28. The plasma focus method of claim 24, wherein configuring the tapered tip comprises providing the tapered tip with a longitudinal extent ranging from about 1 cm to about 10 cm.

29. The plasma focus method of claim 24, wherein applying the discharge driving signal comprises applying the discharge driving signal as a voltage pulse having a peak magnitude ranging from about 12 kV to about 1 MV, a half-cycle pulse duration ranging from about 1 μs to about 50 s, and a peak current amplitude ranging from about 100 kA to about 10 MA.

30. The plasma focus method of claim 24, wherein applying the discharge driving signal comprises applying the discharge driving signal once every one minute to sixty minutes, corresponding to a single-shot operation mode.
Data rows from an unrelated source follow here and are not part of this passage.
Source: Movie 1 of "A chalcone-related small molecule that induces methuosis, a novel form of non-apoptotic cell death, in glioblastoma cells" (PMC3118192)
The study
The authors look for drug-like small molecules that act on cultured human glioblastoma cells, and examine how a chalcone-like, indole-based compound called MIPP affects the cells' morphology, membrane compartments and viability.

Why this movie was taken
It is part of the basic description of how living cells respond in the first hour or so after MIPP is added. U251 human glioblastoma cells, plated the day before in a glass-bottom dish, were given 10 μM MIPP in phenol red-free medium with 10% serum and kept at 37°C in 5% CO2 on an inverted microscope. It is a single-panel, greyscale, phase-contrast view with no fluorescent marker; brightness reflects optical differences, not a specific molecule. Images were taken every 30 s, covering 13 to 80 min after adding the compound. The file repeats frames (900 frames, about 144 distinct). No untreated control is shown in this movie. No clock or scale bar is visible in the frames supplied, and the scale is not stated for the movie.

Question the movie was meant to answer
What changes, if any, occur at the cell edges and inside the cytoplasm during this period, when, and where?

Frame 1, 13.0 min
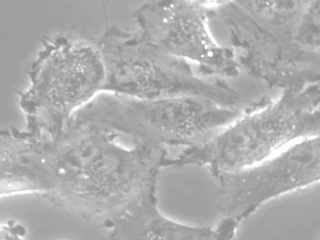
These U251 glioblastoma cells form a patchy, overlapping sheet, each cell spread thin around a thicker centre that holds the nucleus, its dark nucleoli and a crowd of perinuclear granules, probably mitochondria, lysosomes and other endosomal compartments. At their margins, actin polymerisation normally pushes out lamellipodia. Where these lift off the dish they become ruffles, which in other cells can fold back and trap fluid in macropinosomes that then move inward, shrink, recycle membrane or fuse with lysosomes. The experiment asks whether MIPP disturbs this edge activity or the internal membrane traffic.

Thirteen minutes into treatment, the cells remain well spread and attached, with no widespread vacuolation. The rounded-up-looking cell at the free border carries dense, dark folds and fine spikes along its outer margin, consistent with ruffles and filopodia or retraction fibres, whereas the smooth, concave edges around the cell-free gap are probably held under actomyosin tension. Ruffle-like dark folds also mark several other margins. A few cells contain round, phase-bright bodies, two of them in the large cell below the ruffling one; these could be fluid-filled vesicles or lipid droplets, and a single frame cannot tell which. Without a pre-drug frame or control, none of this can yet be attributed to MIPP.

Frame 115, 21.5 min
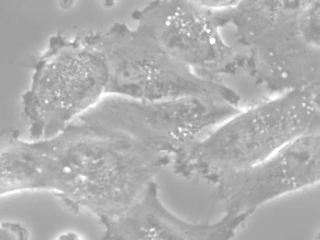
The cells are still actively remodelling their edges, and fluid-filled vesicles are already being added and probably fused. In the ruffling border cell, dark folds rise, move and collapse within about a minute while the outline barely advances, so actin is probably driving membrane turnover here more than migration. By 17 min a round, phase-bright vesicle lies just behind the lower ruffle; it then drifts slowly toward the granular centre, as do fainter ones along the same margin. That birthplace and path favour a macropinosome over a lipid droplet.

Behind the ruffled edge of the gap below the top cell (the upper gap), three or four small vesicles gather from 14 min, touch by 15.8 min and give way to one larger, round vesicle by 16.4 min, the earliest apparent fusion. Small vesicles also become more conspicuous in the top cell and in the two elongated cells, some distance from obvious ruffles; these could be new, or swollen existing endosomes or lysosomes, and a slight focus change could exaggerate them.

Ruffled lamellae closed two small openings between cells and advanced over the upper rim of the cell-free gap beside the large cell (the lower gap), so that rim is protrusive, while its lower edge stays smooth. All cells remain spread. Without a control, MIPP's role is unproven.

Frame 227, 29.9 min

31. The plasma focus method of claim 24, wherein applying the discharge driving signal comprises applying the discharge driving signal once every ten milliseconds to ten seconds, corresponding to a repetitive-shot operation mode.

32. The plasma focus method of claim 24, wherein applying the discharge driving signal comprises controlling the discharge driving signal based on the configuration of the tapered tip to control a speed of the plasma current sheath to reach a maximum sheath speed value ranging from about 100 cm/μs to about 1,000 cm/μs as the plasma current sheath collapses toward the pinch axis to form the plasma pinch.

33. The plasma focus method of claim 24, wherein applying the discharge driving signal comprises controlling the discharge driving signal based on the configuration of the tapered tip to form the plasma pinch with a pinch temperature ranging from about 30 keV to about 500 keV.

34. The plasma focus method of claim 24, wherein applying the discharge driving signal comprises controlling the discharge driving signal to control a speed of the plasma current sheath prior to the tapered tip to remain below a threshold sheath speed value at which the plasma current sheath undergoes mass-field-force-field separation.

35. The plasma focus method of claim 34, wherein the threshold sheath speed value is about 10 cm/μs.

36. The plasma focus method of claim 24, wherein providing the plasma focus system comprises enclosing at least part of the electrode assembly in a vacuum chamber configured to contain the process gas therein.

37. The plasma focus method of claim 24, wherein the aneutronic fusion fuel comprises decaborane B10H4, for the p-11B reaction; or deuterium-helium-3, for the D-3He reaction; or helium-3, for the 3He-3He reaction; or lithium hydride, for the p-6Li reaction or the p-7Li reaction; or lithium deuteride for the D-6Li reaction; or any combination thereof.

38. The plasma focus method of claim 24, further comprising: extracting energy from reaction products of the aneutronic fusion reactions; andconverting the extracted energy into electricity.